» Problem statement
A faithful copy is required: transcribe each line below exactly, minus the pictures.

+++ Extracted material +++

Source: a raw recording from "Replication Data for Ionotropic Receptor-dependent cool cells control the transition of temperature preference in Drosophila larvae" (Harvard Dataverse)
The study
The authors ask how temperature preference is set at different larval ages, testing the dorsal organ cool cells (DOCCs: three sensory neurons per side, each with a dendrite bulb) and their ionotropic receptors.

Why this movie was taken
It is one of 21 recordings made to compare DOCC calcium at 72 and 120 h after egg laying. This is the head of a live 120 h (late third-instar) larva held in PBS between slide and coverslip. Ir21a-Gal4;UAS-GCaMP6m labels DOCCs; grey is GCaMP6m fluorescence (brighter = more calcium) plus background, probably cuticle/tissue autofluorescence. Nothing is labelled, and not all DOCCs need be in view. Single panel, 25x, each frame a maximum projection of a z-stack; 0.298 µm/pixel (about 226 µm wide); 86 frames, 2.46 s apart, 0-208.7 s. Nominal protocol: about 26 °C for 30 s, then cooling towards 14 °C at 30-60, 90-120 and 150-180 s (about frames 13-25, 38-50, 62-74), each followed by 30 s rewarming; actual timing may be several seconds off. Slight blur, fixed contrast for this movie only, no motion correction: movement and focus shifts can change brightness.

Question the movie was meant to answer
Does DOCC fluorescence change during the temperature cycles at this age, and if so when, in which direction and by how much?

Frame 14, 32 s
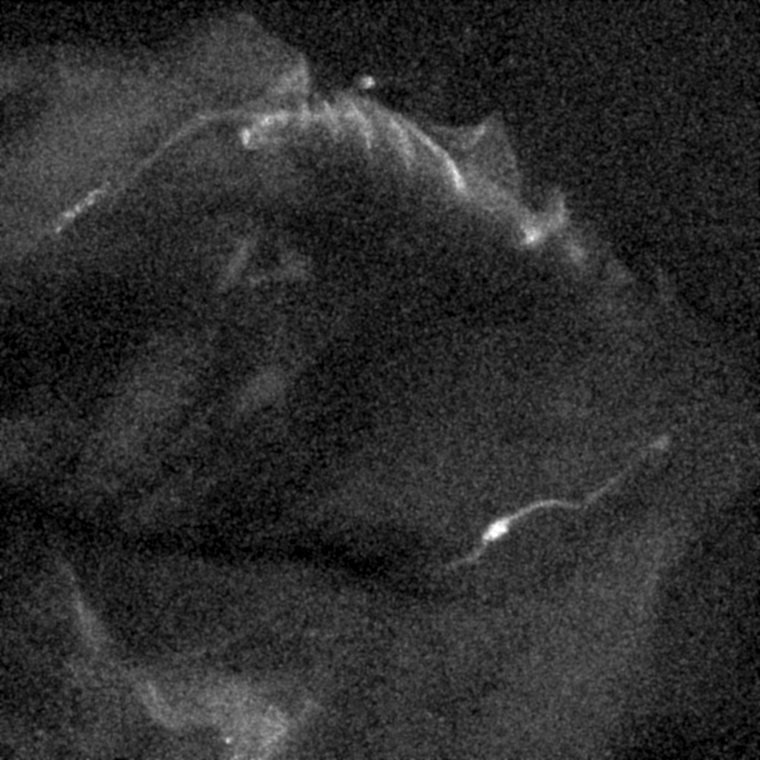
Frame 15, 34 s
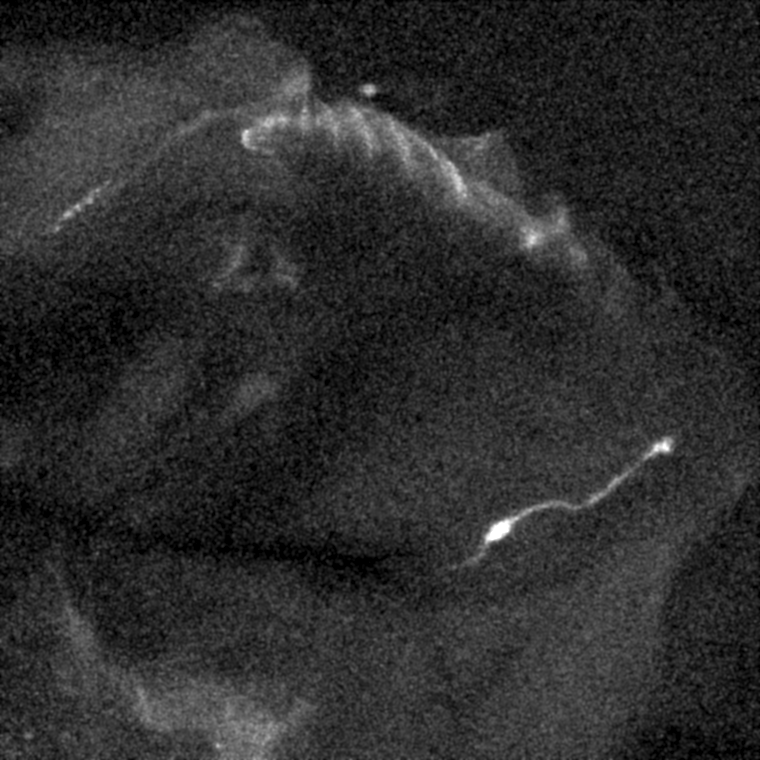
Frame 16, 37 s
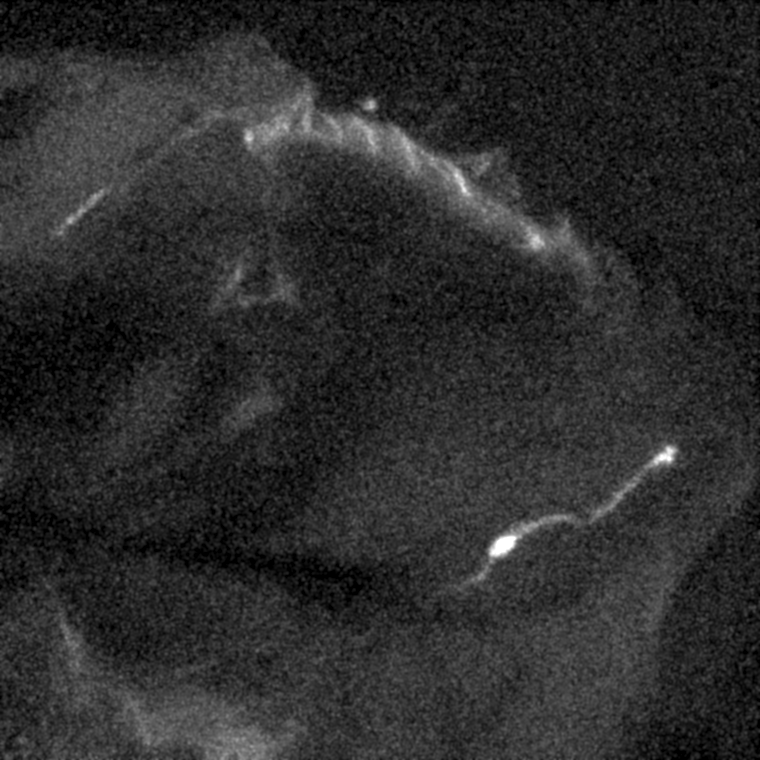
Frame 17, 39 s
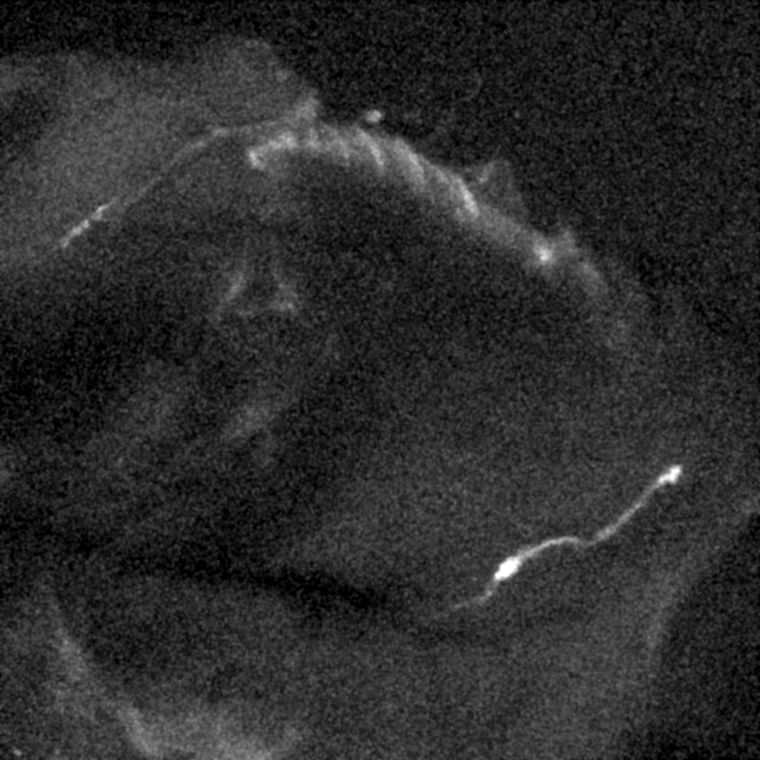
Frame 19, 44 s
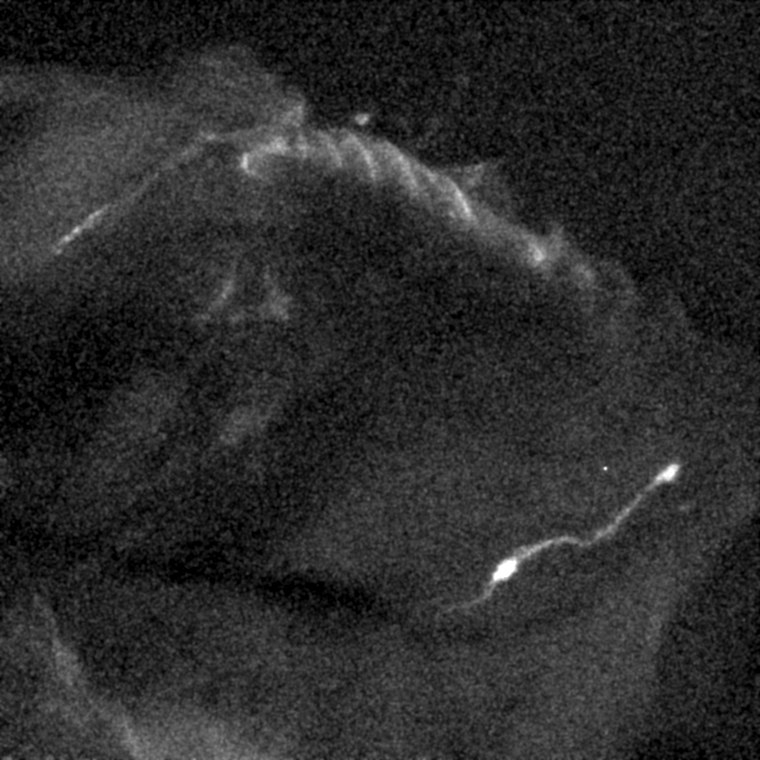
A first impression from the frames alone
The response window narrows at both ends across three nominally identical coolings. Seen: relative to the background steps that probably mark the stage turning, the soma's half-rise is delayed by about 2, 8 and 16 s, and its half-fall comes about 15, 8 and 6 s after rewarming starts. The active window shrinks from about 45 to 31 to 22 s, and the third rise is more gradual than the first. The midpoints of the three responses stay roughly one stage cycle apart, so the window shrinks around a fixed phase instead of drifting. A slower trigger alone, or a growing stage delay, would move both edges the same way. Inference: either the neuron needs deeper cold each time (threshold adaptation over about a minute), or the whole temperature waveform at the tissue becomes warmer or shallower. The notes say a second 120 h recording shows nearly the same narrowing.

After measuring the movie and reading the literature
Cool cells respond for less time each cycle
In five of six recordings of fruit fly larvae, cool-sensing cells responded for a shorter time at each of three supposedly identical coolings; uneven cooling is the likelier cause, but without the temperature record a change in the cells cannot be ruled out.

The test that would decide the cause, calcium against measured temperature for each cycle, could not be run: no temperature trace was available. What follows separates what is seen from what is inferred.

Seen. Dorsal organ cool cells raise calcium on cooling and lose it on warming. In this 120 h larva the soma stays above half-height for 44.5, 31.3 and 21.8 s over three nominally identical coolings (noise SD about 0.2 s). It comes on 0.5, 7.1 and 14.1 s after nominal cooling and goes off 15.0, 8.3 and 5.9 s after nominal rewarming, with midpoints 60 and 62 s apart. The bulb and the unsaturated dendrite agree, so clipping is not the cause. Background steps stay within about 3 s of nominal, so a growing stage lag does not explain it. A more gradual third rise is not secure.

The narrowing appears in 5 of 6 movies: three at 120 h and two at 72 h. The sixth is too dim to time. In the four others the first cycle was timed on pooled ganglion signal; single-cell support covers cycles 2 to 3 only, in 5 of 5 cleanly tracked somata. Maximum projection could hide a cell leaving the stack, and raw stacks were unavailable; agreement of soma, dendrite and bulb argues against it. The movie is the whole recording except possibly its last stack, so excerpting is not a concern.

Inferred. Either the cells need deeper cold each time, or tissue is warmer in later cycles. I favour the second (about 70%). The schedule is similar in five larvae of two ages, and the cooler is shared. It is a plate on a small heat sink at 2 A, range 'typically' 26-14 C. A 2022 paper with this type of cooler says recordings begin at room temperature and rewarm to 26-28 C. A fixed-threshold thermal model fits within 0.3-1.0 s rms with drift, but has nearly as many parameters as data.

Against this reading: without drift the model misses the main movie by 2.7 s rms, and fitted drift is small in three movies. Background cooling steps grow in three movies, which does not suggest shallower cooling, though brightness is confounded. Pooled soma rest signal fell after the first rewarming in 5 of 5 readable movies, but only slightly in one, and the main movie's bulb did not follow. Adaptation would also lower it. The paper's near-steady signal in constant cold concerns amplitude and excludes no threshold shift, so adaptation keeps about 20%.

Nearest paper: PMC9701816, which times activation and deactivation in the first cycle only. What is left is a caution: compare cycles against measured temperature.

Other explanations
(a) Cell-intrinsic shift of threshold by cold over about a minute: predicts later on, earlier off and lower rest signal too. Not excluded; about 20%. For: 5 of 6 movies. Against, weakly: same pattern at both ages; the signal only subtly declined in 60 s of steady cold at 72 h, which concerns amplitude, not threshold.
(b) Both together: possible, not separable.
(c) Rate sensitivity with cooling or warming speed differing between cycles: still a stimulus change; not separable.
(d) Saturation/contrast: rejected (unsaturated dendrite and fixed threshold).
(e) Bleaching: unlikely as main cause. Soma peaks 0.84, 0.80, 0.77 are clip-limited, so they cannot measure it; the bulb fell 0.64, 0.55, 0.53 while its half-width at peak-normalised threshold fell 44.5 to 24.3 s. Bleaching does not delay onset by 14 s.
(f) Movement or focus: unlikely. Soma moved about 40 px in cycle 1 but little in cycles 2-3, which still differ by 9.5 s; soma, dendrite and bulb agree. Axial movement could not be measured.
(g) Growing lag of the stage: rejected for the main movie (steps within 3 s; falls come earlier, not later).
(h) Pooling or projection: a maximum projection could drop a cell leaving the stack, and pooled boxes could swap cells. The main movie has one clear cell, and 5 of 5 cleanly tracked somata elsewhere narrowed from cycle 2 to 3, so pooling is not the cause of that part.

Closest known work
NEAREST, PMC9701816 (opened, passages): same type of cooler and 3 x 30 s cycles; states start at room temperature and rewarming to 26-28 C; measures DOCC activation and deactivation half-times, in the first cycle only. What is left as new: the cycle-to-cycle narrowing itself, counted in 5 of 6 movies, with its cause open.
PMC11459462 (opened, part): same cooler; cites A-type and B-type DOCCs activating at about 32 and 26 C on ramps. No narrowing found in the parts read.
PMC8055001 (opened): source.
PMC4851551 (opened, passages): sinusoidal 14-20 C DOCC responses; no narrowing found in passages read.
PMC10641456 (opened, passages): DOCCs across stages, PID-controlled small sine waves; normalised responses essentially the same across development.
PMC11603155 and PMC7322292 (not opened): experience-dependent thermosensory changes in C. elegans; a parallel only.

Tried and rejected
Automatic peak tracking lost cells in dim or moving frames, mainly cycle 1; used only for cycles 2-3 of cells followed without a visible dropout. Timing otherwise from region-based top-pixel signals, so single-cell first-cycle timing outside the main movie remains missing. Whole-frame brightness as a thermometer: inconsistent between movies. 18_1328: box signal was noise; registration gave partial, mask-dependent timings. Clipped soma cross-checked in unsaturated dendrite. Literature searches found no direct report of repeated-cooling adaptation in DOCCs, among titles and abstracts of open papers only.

+++

» Output
Source: a raw recording from "Replication Data for Ionotropic Receptor-dependent cool cells control the transition of temperature preference in Drosophila larvae" (Harvard Dataverse)
The study
The authors ask how temperature preference is set at different larval ages, testing the dorsal organ cool cells (DOCCs: three sensory neurons per side, each with a dendrite bulb) and their ionotropic receptors.

Why this movie was taken
It is one of 21 recordings made to compare DOCC calcium at 72 and 120 h after egg laying. This is the head of a live 120 h (late third-instar) larva held in PBS between slide and coverslip. Ir21a-Gal4;UAS-GCaMP6m labels DOCCs; grey is GCaMP6m fluorescence (brighter = more calcium) plus background, probably cuticle/tissue autofluorescence. Nothing is labelled, and not all DOCCs need be in view. Single panel, 25x, each frame a maximum projection of a z-stack; 0.298 µm/pixel (about 226 µm wide); 86 frames, 2.46 s apart, 0-208.7 s. Nominal protocol: about 26 °C for 30 s, then cooling towards 14 °C at 30-60, 90-120 and 150-180 s (about frames 13-25, 38-50, 62-74), each followed by 30 s rewarming; actual timing may be several seconds off. Slight blur, fixed contrast for this movie only, no motion correction: movement and focus shifts can change brightness.

Question the movie was meant to answer
Does DOCC fluorescence change during the temperature cycles at this age, and if so when, in which direction and by how much?

Frame 14, 32 s
Frame 15, 34 s
Frame 16, 37 s
Frame 17, 39 s
Frame 19, 44 s
A first impression from the frames alone
The response window narrows at both ends across three nominally identical coolings. Seen: relative to the background steps that probably mark the stage turning, the soma's half-rise is delayed by about 2, 8 and 16 s, and its half-fall comes about 15, 8 and 6 s after rewarming starts. The active window shrinks from about 45 to 31 to 22 s, and the third rise is more gradual than the first. The midpoints of the three responses stay roughly one stage cycle apart, so the window shrinks around a fixed phase instead of drifting. A slower trigger alone, or a growing stage delay, would move both edges the same way. Inference: either the neuron needs deeper cold each time (threshold adaptation over about a minute), or the whole temperature waveform at the tissue becomes warmer or shallower. The notes say a second 120 h recording shows nearly the same narrowing.

After measuring the movie and reading the literature
Cool cells respond for less time each cycle
In five of six recordings of fruit fly larvae, cool-sensing cells responded for a shorter time at each of three supposedly identical coolings; uneven cooling is the likelier cause, but without the temperature record a change in the cells cannot be ruled out.

The test that would decide the cause, calcium against measured temperature for each cycle, could not be run: no temperature trace was available. What follows separates what is seen from what is inferred.

Seen. Dorsal organ cool cells raise calcium on cooling and lose it on warming. In this 120 h larva the soma stays above half-height for 44.5, 31.3 and 21.8 s over three nominally identical coolings (noise SD about 0.2 s). It comes on 0.5, 7.1 and 14.1 s after nominal cooling and goes off 15.0, 8.3 and 5.9 s after nominal rewarming, with midpoints 60 and 62 s apart. The bulb and the unsaturated dendrite agree, so clipping is not the cause. Background steps stay within about 3 s of nominal, so a growing stage lag does not explain it. A more gradual third rise is not secure.

The narrowing appears in 5 of 6 movies: three at 120 h and two at 72 h. The sixth is too dim to time. In the four others the first cycle was timed on pooled ganglion signal; single-cell support covers cycles 2 to 3 only, in 5 of 5 cleanly tracked somata. Maximum projection could hide a cell leaving the stack, and raw stacks were unavailable; agreement of soma, dendrite and bulb argues against it. The movie is the whole recording except possibly its last stack, so excerpting is not a concern.

Inferred. Either the cells need deeper cold each time, or tissue is warmer in later cycles. I favour the second (about 70%). The schedule is similar in five larvae of two ages, and the cooler is shared. It is a plate on a small heat sink at 2 A, range 'typically' 26-14 C. A 2022 paper with this type of cooler says recordings begin at room temperature and rewarm to 26-28 C. A fixed-threshold thermal model fits within 0.3-1.0 s rms with drift, but has nearly as many parameters as data.

Against this reading: without drift the model misses the main movie by 2.7 s rms, and fitted drift is small in three movies. Background cooling steps grow in three movies, which does not suggest shallower cooling, though brightness is confounded. Pooled soma rest signal fell after the first rewarming in 5 of 5 readable movies, but only slightly in one, and the main movie's bulb did not follow. Adaptation would also lower it. The paper's near-steady signal in constant cold concerns amplitude and excludes no threshold shift, so adaptation keeps about 20%.

Nearest paper: PMC9701816, which times activation and deactivation in the first cycle only. What is left is a caution: compare cycles against measured temperature.

Other explanations
(a) Cell-intrinsic shift of threshold by cold over about a minute: predicts later on, earlier off and lower rest signal too. Not excluded; about 20%. For: 5 of 6 movies. Against, weakly: same pattern at both ages; the signal only subtly declined in 60 s of steady cold at 72 h, which concerns amplitude, not threshold.
(b) Both together: possible, not separable.
(c) Rate sensitivity with cooling or warming speed differing between cycles: still a stimulus change; not separable.
(d) Saturation/contrast: rejected (unsaturated dendrite and fixed threshold).
(e) Bleaching: unlikely as main cause. Soma peaks 0.84, 0.80, 0.77 are clip-limited, so they cannot measure it; the bulb fell 0.64, 0.55, 0.53 while its half-width at peak-normalised threshold fell 44.5 to 24.3 s. Bleaching does not delay onset by 14 s.
(f) Movement or focus: unlikely. Soma moved about 40 px in cycle 1 but little in cycles 2-3, which still differ by 9.5 s; soma, dendrite and bulb agree. Axial movement could not be measured.
(g) Growing lag of the stage: rejected for the main movie (steps within 3 s; falls come earlier, not later).
(h) Pooling or projection: a maximum projection could drop a cell leaving the stack, and pooled boxes could swap cells. The main movie has one clear cell, and 5 of 5 cleanly tracked somata elsewhere narrowed from cycle 2 to 3, so pooling is not the cause of that part.

Closest known work
NEAREST, PMC9701816 (opened, passages): same type of cooler and 3 x 30 s cycles; states start at room temperature and rewarming to 26-28 C; measures DOCC activation and deactivation half-times, in the first cycle only. What is left as new: the cycle-to-cycle narrowing itself, counted in 5 of 6 movies, with its cause open.
PMC11459462 (opened, part): same cooler; cites A-type and B-type DOCCs activating at about 32 and 26 C on ramps. No narrowing found in the parts read.
PMC8055001 (opened): source.
PMC4851551 (opened, passages): sinusoidal 14-20 C DOCC responses; no narrowing found in passages read.
PMC10641456 (opened, passages): DOCCs across stages, PID-controlled small sine waves; normalised responses essentially the same across development.
PMC11603155 and PMC7322292 (not opened): experience-dependent thermosensory changes in C. elegans; a parallel only.

Tried and rejected
Automatic peak tracking lost cells in dim or moving frames, mainly cycle 1; used only for cycles 2-3 of cells followed without a visible dropout. Timing otherwise from region-based top-pixel signals, so single-cell first-cycle timing outside the main movie remains missing. Whole-frame brightness as a thermometer: inconsistent between movies. 18_1328: box signal was noise; registration gave partial, mask-dependent timings. Clipped soma cross-checked in unsaturated dendrite. Literature searches found no direct report of repeated-cooling adaptation in DOCCs, among titles and abstracts of open papers only.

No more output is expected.